Except…if you have special needs that make loud noises, weird lights, crowds, and other big event characteristics really hard, not to mention the gross motor planning required.

My younger son loves Jewish traditions and celebrations. He has confused many non-Jews by wishing them a mazel tov, a shanah tova, a Shabbat Shalom or a yasher koach. He chants blessings and prayers under his breath. And I believe he is the only child at our temple who prefers to not leave Saturday morning services to roam the halls.

But the evening parties, they are more like a disco than a service. It is hard to even enter the party room for him—let alone join in. For a long time, we did not bring him or his twin sister to the big, loud parties. I told people they were too young. Except she was not too young. That fact was obvious—within moments of entering her first party, she was in front of the DJ booth and following along with the dancers. (She then won me the fuzzy pink dice that hang from my rearview mirror on that dance floor.)

The parents of children with special needs talk about “inchstones.” We should celebrate the small moments of victory instead of mourning the big things that are out of reach. This always feels especially difficult because my child with special needs has a twin, a mirror of all the things he cannot do. And it is inversely difficult to celebrate her milestones when he is so far behind.  

A friend who has two children, one of whom has special needs, once told me that it helps her to think about it as a journey with two different paths. Sometimes one child’s path is far from the other’s, sometimes they travel together, but they are both moving toward something. Years later, I still try to see our paths.

It may have taken my son years of hiding in the hallways at bar and bat mitzvah parties, wearing his goofy noise-canceling headphones, playing on my husband’s phone to distract himself, but inch by inch, he followed his sister onto that dance floor.

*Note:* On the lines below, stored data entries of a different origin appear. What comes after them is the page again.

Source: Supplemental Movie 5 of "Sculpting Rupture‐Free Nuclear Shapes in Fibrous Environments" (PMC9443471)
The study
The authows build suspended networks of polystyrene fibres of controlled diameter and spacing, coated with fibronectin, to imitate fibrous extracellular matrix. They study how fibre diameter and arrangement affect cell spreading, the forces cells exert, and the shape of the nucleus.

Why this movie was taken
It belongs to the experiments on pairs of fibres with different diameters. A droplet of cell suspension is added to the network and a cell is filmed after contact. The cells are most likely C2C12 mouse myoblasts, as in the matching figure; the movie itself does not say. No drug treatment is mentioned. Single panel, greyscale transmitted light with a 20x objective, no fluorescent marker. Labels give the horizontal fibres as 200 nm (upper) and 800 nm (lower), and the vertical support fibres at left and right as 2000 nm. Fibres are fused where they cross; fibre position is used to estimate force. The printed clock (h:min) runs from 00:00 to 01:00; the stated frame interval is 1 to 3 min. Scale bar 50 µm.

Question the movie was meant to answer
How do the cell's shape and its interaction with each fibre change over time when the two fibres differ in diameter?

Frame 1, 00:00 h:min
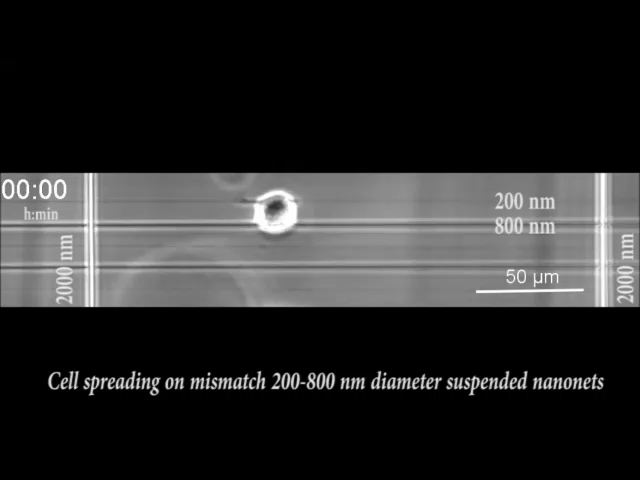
A single cell, probably a C2C12 myoblast, has just been caught by two suspended, fibronectin-coated fibres and is about to convert from a ball into an attached, tension-bearing cell. Normally, integrins bind fibronectin and cluster into adhesions, actin polymerisation pushes membrane out along the fibre, and myosin II pulls back on the new anchors. The cell can adhere only where there is fibre, so each strand offers it a different surface: the 200 nm fibre is highly curved, offers little area and bends easily, while the 800 nm fibre offers more area and is much stiffer. Because the fibres are fused at their crossings, inward bending would report contractile force. The experiment asks how one cell divides its spreading and pulling between these unequal supports.

At 00:00 the cell is still essentially unspread: its body is about 20 µm across, rounded and thick enough to refract light into a bright rim. It already bridges both fibres, roughly 11 µm apart. A short, thin extension lies along the 200 nm fibre toward the nearer support, with a fainter hint opposite, possibly the first protrusions; none is evident along the 800 nm fibre, although that fibre's own fringes could hide a thin one. Both fibres are straight, and their spacing is the same on the two sides of the cell, so no force large enough to bend either is visible yet.

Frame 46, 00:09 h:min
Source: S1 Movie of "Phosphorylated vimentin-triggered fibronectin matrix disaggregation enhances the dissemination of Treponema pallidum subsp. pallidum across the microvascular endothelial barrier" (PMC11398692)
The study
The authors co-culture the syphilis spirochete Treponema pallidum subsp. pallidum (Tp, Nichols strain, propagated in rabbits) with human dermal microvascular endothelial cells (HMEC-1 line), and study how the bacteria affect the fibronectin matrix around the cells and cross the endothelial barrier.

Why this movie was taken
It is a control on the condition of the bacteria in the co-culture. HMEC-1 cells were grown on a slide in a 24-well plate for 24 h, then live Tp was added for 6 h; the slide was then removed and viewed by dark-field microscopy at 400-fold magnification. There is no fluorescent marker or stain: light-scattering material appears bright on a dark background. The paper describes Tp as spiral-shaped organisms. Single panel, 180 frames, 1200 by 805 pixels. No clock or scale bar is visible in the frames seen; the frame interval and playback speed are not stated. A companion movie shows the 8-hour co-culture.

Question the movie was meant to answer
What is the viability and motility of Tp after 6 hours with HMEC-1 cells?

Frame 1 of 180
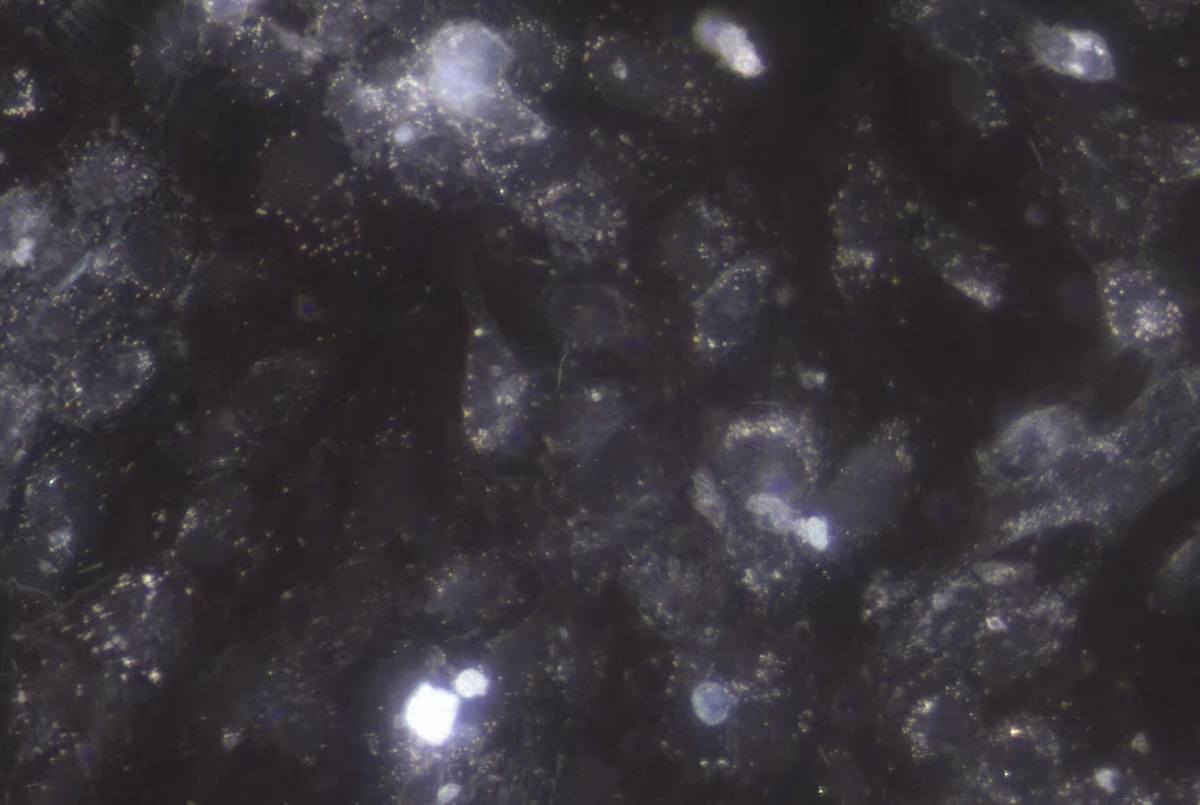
The system pairs a layer of human dermal endothelial cells with live *Treponema pallidum*, a spirochete about 0.2 µm thick and typically 6-15 µm long. From other work, its flagella lie in the periplasm between inner and outer membranes; their rotary motors turn them against the cell cylinder, so the whole body rotates and undulates. This motion needs an intact envelope and an ion gradient across the inner membrane, so sustained active movement would show that a bacterium is still energized after six hours. Treponemes also bind host cells and fibronectin, so an attached one may flex or spin without travelling.

The endothelial cells are mostly flattened and spread, with scattering granules, probably lysosomes and other vesicles, crowded around dimmer oval areas that are likely nuclei. A few compact, intensely scattering bodies are probably rounded, detaching or dying cells, though this frame cannot say whether infection or handling caused that. Dark areas may be thin, weakly scattering cytoplasm as well as gaps.

Several faint, slender threads, including a slightly curved one beside the teardrop-shaped cell, are candidate treponemes, although their coils are not resolved and cell fibres or retraction threads could look similar. One frame cannot establish motility; self-driven bending, rotation or travel must be seen next.

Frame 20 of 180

About a week ago, our whole family was at a bar mitzvah party and he danced the hora. He let the director of the Hebrew school grab his hand and pull him in. The dance floor was crowded and loud and crazy—but he did it. I have never celebrated a hora more.  

The bar mitzvah was for a Hebrew school classmate of his older brother, the mother is a lovely friend, the father grew up on the same street as my husband, and this was the celebration that he danced the hora. May it be the first of many.